What is the RL problem setup
An agent interacts with an environment over time to maximize cumulative reward.
What are the 4 key elements of an RL loop
Agent state action reward environment.
Define state S_t
The information the agent receives from the environment at time t that summarizes the situation.
Define action A_t
The choice the agent makes at time t that affects the environment.
Define reward R_t
Scalar feedback signal from the environment indicating desirability of the last action.
Goal of the agent
Maximize expected cumulative reward over time.
Define policy π
the policy is a function that, given the current state, outputs either action probabilities or a direct action
Difference between deterministic and stochastic policy
Deterministic picks one action given a state, stochastic outputs a probability distribution over actions.
Define value function V(s)
Expected cumulative reward starting from state s following policy π.
Define action-value function Q(s a)
Expected cumulative reward starting from state s taking action a then following policy π.
What is an episode
A sequence of states actions rewards that terminates in a terminal state.
What is a step / timestep
A single interaction cycle (state action reward next state).

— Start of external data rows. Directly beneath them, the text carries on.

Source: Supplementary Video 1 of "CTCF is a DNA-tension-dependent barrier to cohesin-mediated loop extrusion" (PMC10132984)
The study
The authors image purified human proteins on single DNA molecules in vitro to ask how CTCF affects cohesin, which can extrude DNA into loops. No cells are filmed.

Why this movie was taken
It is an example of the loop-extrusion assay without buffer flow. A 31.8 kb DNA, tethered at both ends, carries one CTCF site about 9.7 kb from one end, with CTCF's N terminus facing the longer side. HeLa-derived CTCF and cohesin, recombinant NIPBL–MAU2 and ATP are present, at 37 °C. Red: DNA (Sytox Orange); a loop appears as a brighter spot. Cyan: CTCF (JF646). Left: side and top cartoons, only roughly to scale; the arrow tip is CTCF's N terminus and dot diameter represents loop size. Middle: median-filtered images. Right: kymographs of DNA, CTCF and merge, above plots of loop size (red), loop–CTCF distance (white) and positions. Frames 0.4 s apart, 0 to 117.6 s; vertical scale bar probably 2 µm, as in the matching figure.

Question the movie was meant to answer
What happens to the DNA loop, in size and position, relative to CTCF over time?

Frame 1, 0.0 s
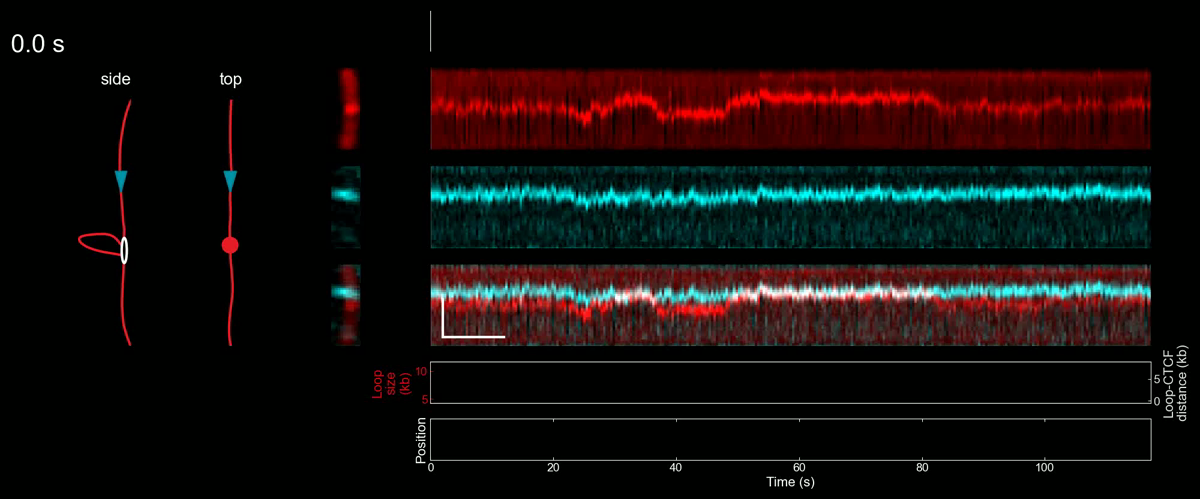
A single cohesin has probably already built a loop on this DNA and holds it a short way from CTCF, on the side that CTCF's N terminus faces. Cohesin itself is unlabelled, so its presence is inferred from the DNA: Sytox Orange shows one bright spot where extra DNA is gathered, while CTCF forms a separate spot nearer the closer tether, as expected for its site 9.7 kb from that end. The loop therefore predates the recording, and its size is not yet plotted.

Cohesin is an ATPase that, with NIPBL–MAU2, reels DNA into loops. Because both DNA ends are fixed, any growth must use up slack and raise tension, and other work shows that sub-piconewton tension can stall extrusion. CTCF grips its site with zinc fingers, and its N terminus can bind cohesin. In cells, loops tend to end at CTCF sites whose N termini face into the loop, so this cohesin lies on the side from which CTCF is expected to act.

The experiment asks whether cohesin on meeting CTCF stops, passes, turns round or lets the loop shrink. The kymographs already display the whole record, with the loop and CTCF apart at first and overlapping later; the coming frames should tie those encounters to loop size.

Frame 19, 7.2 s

What is the Markov property
The future depends only on the current state not on past history.
Define MDP
An MDP is an environment model where you specify the states, actions, how the environment transitions, the rewards, and how future rewards are discounted.
Define transition function P(s’ | s a)
Probability of next state s’ given current state s and action a.
Define discount factor γ
Number between 0 and 1 controlling how much future rewards are valued.
Role of γ close to 0
Agent focuses on immediate rewards.
Role of γ close to 1
Agent heavily values long term rewards.
Return G_t
Sum of discounted rewards from timestep t: R_{t+1} + γR_{t+2} + γ²R_{t+3} + …
Objective in RL in terms of return
Maximize expected return E[G_t].
What defines optimal policy π*
Policy that yields the highest value function for all states.
Difference between model based and model free RL
Model based tries to learn or knows the transition and reward model, model free learns values or policy without modeling environment dynamics.